Unfortunately, in order to get your own SSL/TLS certificates onto PWS you’ll have to sign up for the Pivotal SSL Service which has a monthly fee. If you’re like me though and want to pay as little as possible and will settle for Good Enough™ security for your personal blog, you can always use the free tier of CloudFlare’s SSL.

Caution: CloudFlare SSL comes in varying levels of security. The two options that will work out of the box with PWS are the “Flexible” level and the “Full (non-strict)” level. The “Flexible” setting terminates the SSL connection at their CDN layer and carries out the rest of the request over regular HTTP between CloudFlare and the PWS servers. The “Full” setting uses HTTPS the whole way through, but won’t attempt to validate any certificates between the CloudFlare servers and the PWS servers. For my blog, “Full” is good enough for a blog like mine, but if your static site’s traffic needs to be truly secure, you may want to pay for the Pivotal SSL service or host your site elsewhere.

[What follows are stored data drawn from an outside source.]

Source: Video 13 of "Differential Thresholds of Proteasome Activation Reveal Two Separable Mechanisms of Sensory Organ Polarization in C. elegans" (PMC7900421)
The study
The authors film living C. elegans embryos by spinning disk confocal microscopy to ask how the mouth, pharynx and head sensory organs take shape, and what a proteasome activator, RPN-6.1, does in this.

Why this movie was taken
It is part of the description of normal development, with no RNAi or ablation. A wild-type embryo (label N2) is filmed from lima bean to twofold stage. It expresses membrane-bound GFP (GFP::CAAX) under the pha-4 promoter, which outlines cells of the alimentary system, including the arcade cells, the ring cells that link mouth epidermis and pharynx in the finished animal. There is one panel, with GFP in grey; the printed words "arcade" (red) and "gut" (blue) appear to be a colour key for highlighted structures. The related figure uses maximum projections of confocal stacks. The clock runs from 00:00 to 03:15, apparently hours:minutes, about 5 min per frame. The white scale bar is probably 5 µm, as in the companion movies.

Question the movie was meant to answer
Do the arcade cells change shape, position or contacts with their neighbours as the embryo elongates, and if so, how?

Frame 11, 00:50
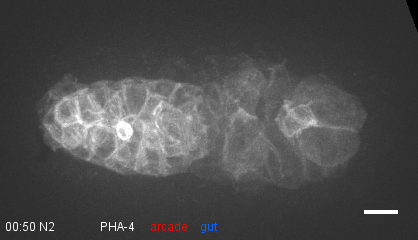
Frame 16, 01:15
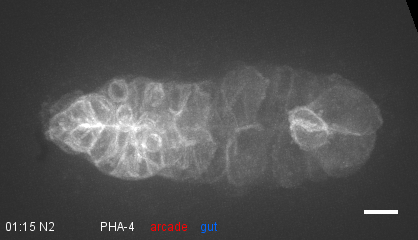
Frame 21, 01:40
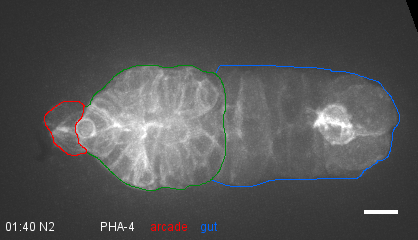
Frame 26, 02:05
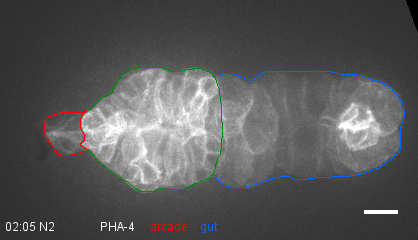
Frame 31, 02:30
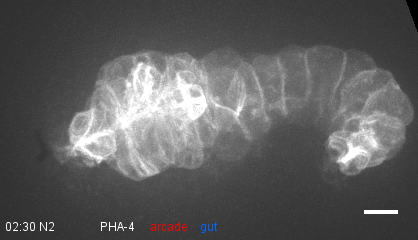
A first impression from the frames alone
Midline organization appears in the pharynx first and in the arcade cells later, as if it spreads forward. Seen: the pharynx has a nearly continuous bright midline by 01:00, while a clear line from the front tip to the pharynx crosses the arcade group only between about 01:35 and 02:05, with contact kept throughout. Known: arcade cells become epithelial after the pharynx and link it to the epidermis. Inference: the polarized pharyngeal tip could template the arcade axis through direct contact, so that the tube is zipped forward cell by cell. The alternative is an independent arcade clock that simply runs later. GFP::CAAX marks all membrane, so the line may not be apical.

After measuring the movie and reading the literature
Arcade midline clears late; forward spread unproven
In one filmed worm embryo the cells that link mouth and throat show a clear midline later than the throat does, but in most frames that line is weakest next to the throat, and nothing here shows that the throat passes its order forward.

The worm's mouth, arcade cells and pharynx must join into one tube. The first reader saw a midline in the pharynx before one in the arcade cells and proposed that the pharynx passes its order forward. That cause is untested: it needs ablation of front pharyngeal cells or an arcade-specific apical marker, and this paper's movies have neither.

The timing holds in part, in the one embryo with this marker. The pharyngeal midline beats its off-axis bands in 7 of 7 frames 13-19 and 14 of 18 overall. From 01:30 the front and middle of the arcade beat theirs in 12 of 12 frames, but the rear third in only 8 of 12. A line also reaches the tip at 01:00 and then comes and goes, before the arcade is outlined and while it overlaps the pharynx. The arcade dims and the embryo turns later, as the legend warns.

The direction is not shown. Simple forward spread should favour the rear of the arcade, yet that third is weakest in 11 of 11 frames 17-27 by relative contrast and 9 of 11 by absolute contrast. I first read this as tip-first. Absolute contrast does not support that: the tip is strongest in only 3 of 11 frames, or 5 with its edge trimmed, and at frames 13 and 14 the rear is strongest.

PAR-6 marks apical surfaces and gives mixed evidence. In Video 1 an axial patch stays stronger than the gap behind it in 10 of 10 frames from 48 to 84 min, though a faint early bridge exists and the patch is unlabelled. Figure 7A labels an arcade spot apart from the pharynx line. One depleted embryo gathers anterior PAR-6 without joining. Against this, the pharyngeal PAR-6 front moves forward before joining in 2 of 2 joining embryos measured in Video 9, from x 148 to 111 in the control. Tissue movement and spreading polarity would look alike.

On balance an anterior arcade focus that later joins the pharynx is most likely, at about 60%. This is close to what the source says and draws, and a review describes an arcade rosette with a polarized tip. Linkage between comma and 1.5-fold is also in print. What remains new is a small detail from one embryo, the weak rear arcade line. Forward templating is not excluded, at about 12-15%, but it is not supported here.

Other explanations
(a) FORWARD TEMPLATING BY THE PHARYNX TIP (about 15%). For: the pharynx is earlier; a PAR-6 front moves forward before joining in 2 of 2 joining embryos measured; rear third strongest at frames 13-14. Against: rear third weakest in 9-11 of 11 frames 17-27; separate axial patch in 1 of 1; labelled arcade spot apart from the pharynx line. 
(b) PROJECTION AND VISIBILITY as main cause of the apparent arcade delay (about 20%). For: arcade overlaps the pharynx before about frame 17, the line at 01:00 comes and goes, and bright pharynx can dilute rear contrast. Against: PAR-6 movies show the pharynx before the join in 3 of 3 panels. It probably affects the exact times in any case. 
(c) TRUE BACKWARD WAVE (about 5%). For: frames 17-18 are front-heavy. Against: no steady rear advance in frames 21-28 (0.46, 0.34, 0.36, 0.39, 0.17, 0.14, 0.17, 0.54), and the tip is strongest in only 3-5 of 11 frames by absolute contrast.

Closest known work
NEAREST OPENED: PMC7900421 (source; passages and figures): same movie and cells; reports arcade polarization, constriction and later joining; does not time the midlines. 
PMC13072950 (review, passages): arcade rosette with a PAR-6, DLG-1, HMP-1 and NMY-2 tip, and ZEN-4 and PAR-6 required for arcade polarization; no pharynx templating in the passages read. 
PMC4395870 (passages): pharynx is unlinked at about 350-380 min and linked between comma and 1.5-fold. 
PMC3764189 (passages): tube linking with common polarity elsewhere in the gut; cites the arcade papers. 
PMC7544503 (searched inside, no match for arcade). 
Not opened: Portereiko and Mango 2001, Portereiko et al. 2004, Von Stetina and Mango 2015 (seen only as citations). 
LEFT AS NEW: only the frame-by-frame weakness of the rear arcade line, in one embryo, a small descriptive detail.

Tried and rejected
"Strongest and earliest at the tip": withdrawn, because dividing by dim flanks inflated the tip; absolute contrast supports it in only 3-5 of 11 frames. "The pharyngeal front barely advances in the depleted embryo": withdrawn. Component tracking in Video 9 failed in row 4 and for the rear edge of the row 2 cluster, where the asterisk interferes; threshold 60 merges everything, so only 120 is quoted. The free ridge path wandered at frame 25. Video 8 crops were cut across panels; only the control is used. Videos 10 and 12 do not show the arcade axis well. Title searches for the main arcade papers did not return them.

If you’re fine with limitations of CloudFlare’s SSL, just go ahead and sign up on their site and follow their getting started docs.

Once you’ve got your domain pointing to their nameservers, just add the same DNS settings that you configured earlier. It should look something like this:

There will be a warning regarding the non-subdomain form of the domain (e.g. example.com) being configured as a CNAME, but it should be fine. CloudFlare will “flatten” it into representing the IP that the target domain currently resolves to which should account for any changes behind the scenes with the cfapps.io domain on PWS.

Finally, to enable SSL, just go over to the “SSL” tab and switch it on to “Full.” The process is similar to the process for enabling CloudFlare SSL with Github Pages – the main difference is just in the DNS settings we set up earlier.

Wrapping It Up

Well, that’s about it. At this point feel free to try this out with your static site for real and feel free to scale up or down the memory and instance counts as you see fit. I find in practice I can get away with 32M of memory (perhaps even less) for a simple Jekyll site and a single instance since the CloudFlare CDN is doing the brunt of the work.

Thanks for taking the time to read through all of this and good luck!